Schematic summary of the role of pituitary adenylate cyclase‐activating polypeptide (PACAP) in reproductive function regulation in the hypothalamus‐pituitary system. The PACAP is not only released from the hypothalamus but also expresses in gonadotrophs and folliculostellate cells in the anterior pituitary gland, in which PACAP type1 receptors (PAC1R) exist in the gonadotrophs and PACAP increases the expression of the gonadotropin α‐, luteinizing hormone (LH)β‐, and follicle‐stimulating hormone (FSH) β‐subunits.
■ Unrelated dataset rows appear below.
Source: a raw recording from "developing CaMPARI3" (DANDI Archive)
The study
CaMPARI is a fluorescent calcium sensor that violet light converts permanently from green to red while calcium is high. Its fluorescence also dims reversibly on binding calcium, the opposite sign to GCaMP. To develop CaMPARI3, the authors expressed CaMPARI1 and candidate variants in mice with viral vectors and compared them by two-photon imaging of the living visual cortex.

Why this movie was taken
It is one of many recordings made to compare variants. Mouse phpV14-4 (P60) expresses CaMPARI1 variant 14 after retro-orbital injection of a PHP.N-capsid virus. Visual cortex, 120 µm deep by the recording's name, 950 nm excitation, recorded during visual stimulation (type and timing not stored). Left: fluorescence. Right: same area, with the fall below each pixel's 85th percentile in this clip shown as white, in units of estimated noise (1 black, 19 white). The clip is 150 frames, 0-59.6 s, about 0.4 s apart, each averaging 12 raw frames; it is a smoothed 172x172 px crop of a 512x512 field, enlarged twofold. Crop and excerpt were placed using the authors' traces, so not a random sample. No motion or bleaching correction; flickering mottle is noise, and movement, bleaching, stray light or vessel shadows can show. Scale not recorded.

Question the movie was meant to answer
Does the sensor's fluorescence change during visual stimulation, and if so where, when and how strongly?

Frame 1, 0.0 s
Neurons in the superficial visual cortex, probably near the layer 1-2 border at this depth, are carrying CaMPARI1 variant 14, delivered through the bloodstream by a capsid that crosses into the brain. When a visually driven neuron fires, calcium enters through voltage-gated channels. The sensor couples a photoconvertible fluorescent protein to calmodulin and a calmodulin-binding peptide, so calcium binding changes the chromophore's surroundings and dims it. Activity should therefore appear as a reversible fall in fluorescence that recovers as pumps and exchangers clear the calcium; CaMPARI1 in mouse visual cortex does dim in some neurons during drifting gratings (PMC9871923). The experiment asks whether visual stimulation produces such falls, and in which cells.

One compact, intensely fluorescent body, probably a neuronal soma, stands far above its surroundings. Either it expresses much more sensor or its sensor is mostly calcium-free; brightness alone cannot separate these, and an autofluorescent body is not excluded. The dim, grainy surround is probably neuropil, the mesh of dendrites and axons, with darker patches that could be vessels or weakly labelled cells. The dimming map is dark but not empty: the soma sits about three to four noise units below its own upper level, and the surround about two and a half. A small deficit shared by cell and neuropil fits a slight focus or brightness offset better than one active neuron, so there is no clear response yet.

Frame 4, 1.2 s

The PACAP increases the expression of the gonadotropin‐releasing hormone (GnRH) receptor (GnRHR) and its own PAC1R in the gonadotrophs. The PAC1R receptor is also present in the lactotrophs and PACAP increases the expression of prolactin and PAC1R. In addition, PACAP enhances thyrotropin‐releasing hormone receptor (TRHR)‐induced prolactin production. In the hypothalamus, both PACAP and kisspeptin increase GnRHR expression. The GnRHR expression by kisspeptin stimulation is potentiated in the presence of PACAP

DISCLOSURES

Conflict of interest: The authors declare no conflict of interest. Human Rights Statement and Animal studies: This study has been approved by a suitably constituted Ethics Committee. This article does not contain any studies with human and animal participants that have been performed by the any of the authors.